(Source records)
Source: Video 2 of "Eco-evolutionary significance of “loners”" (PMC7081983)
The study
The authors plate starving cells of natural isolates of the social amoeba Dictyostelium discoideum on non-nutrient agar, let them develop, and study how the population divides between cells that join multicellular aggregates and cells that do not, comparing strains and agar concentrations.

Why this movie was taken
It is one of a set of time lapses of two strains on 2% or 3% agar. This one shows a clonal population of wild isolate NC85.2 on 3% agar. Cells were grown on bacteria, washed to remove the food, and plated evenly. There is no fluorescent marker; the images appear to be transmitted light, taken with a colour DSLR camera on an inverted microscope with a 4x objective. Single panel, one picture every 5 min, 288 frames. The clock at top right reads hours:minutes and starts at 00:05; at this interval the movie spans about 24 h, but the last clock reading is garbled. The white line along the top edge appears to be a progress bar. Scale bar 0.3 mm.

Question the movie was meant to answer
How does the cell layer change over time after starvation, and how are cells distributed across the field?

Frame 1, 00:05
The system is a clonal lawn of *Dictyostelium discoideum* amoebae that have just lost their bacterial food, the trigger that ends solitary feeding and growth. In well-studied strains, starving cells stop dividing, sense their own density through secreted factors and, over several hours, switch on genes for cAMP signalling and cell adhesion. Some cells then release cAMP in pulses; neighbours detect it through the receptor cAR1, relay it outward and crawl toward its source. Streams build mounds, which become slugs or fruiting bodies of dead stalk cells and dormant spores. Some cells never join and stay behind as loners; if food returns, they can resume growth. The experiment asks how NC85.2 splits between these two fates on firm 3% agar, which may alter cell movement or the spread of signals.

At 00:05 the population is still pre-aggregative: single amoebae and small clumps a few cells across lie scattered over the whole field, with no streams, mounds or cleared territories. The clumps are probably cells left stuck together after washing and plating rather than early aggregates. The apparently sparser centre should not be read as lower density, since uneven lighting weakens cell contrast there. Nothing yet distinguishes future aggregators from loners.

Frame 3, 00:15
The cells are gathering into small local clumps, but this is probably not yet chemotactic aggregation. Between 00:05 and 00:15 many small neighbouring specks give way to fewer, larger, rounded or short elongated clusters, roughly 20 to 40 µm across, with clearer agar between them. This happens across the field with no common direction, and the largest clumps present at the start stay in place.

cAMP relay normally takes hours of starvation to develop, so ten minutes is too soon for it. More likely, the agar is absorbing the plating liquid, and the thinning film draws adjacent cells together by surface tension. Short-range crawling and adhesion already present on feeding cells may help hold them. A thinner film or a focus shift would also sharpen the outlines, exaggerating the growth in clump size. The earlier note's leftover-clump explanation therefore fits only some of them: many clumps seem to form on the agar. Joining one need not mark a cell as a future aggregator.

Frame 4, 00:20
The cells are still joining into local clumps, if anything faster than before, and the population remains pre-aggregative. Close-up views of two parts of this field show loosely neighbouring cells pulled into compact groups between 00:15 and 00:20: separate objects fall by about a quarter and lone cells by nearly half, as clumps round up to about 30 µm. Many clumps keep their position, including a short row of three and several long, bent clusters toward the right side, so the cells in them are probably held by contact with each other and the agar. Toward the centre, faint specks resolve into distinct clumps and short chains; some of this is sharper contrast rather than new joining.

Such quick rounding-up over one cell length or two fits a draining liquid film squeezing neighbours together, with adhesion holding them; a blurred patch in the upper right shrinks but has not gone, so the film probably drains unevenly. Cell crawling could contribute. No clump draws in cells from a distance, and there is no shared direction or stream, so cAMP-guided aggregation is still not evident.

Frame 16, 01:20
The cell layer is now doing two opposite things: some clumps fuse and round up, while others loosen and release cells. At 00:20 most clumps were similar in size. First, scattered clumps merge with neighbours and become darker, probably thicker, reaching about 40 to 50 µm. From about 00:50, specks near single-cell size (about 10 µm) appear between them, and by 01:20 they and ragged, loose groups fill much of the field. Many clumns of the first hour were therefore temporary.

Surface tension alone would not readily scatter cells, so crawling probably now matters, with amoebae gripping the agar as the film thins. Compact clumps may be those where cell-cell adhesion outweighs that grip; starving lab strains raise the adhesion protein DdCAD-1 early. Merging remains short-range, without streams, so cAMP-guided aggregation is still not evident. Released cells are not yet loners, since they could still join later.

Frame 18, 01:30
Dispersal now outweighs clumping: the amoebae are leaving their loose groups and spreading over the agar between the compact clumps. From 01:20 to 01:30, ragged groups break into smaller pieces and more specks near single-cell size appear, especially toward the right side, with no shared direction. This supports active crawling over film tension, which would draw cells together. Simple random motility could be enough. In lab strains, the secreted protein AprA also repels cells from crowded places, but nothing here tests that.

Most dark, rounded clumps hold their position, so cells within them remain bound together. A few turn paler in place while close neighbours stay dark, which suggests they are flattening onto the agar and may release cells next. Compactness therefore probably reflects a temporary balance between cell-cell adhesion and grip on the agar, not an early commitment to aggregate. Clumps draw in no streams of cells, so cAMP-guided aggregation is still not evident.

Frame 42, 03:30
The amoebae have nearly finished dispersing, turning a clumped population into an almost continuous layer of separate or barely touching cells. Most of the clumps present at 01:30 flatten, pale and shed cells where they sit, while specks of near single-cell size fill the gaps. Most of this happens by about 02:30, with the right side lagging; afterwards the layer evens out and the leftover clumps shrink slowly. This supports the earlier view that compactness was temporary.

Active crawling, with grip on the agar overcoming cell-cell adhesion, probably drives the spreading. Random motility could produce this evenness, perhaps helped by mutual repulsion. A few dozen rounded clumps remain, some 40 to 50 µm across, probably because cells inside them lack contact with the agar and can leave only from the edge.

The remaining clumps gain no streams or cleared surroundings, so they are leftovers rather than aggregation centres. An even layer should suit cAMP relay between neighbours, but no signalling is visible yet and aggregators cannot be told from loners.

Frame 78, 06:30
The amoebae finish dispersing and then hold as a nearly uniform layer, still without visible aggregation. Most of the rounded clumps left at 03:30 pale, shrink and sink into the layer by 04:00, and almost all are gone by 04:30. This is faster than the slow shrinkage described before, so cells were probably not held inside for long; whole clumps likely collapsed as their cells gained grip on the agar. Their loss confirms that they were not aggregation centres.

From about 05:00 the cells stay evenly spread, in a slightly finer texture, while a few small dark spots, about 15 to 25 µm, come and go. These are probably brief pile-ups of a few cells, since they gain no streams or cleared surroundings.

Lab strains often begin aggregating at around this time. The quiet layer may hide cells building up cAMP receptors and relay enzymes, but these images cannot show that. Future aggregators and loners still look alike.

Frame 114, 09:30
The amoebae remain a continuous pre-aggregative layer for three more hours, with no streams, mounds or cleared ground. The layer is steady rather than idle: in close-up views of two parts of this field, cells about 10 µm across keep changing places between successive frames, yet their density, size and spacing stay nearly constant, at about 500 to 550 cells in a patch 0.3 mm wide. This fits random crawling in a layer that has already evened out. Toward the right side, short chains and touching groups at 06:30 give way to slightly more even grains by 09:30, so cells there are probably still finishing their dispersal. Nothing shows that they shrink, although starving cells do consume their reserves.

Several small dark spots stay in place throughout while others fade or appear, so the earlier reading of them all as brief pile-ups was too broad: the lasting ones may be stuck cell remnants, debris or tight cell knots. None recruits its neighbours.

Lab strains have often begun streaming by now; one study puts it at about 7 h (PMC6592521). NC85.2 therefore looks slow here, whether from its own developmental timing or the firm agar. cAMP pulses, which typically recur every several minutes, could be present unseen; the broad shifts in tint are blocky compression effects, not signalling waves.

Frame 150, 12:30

Required action |
Transcribe the lines above between the line holding "Frame 3, 00:15" and the line holding "The cells are gathering", inclusive, exactly as they stand and with nothing added.

Written response |
Frame 3, 00:15
The cells are gathering into small local clumps, but this is probably not yet chemotactic aggregation. Between 00:05 and 00:15 many small neighbouring specks give way to fewer, larger, rounded or short elongated clusters, roughly 20 to 40 µm across, with clearer agar between them. This happens across the field with no common direction, and the largest clumps present at the start stay in place.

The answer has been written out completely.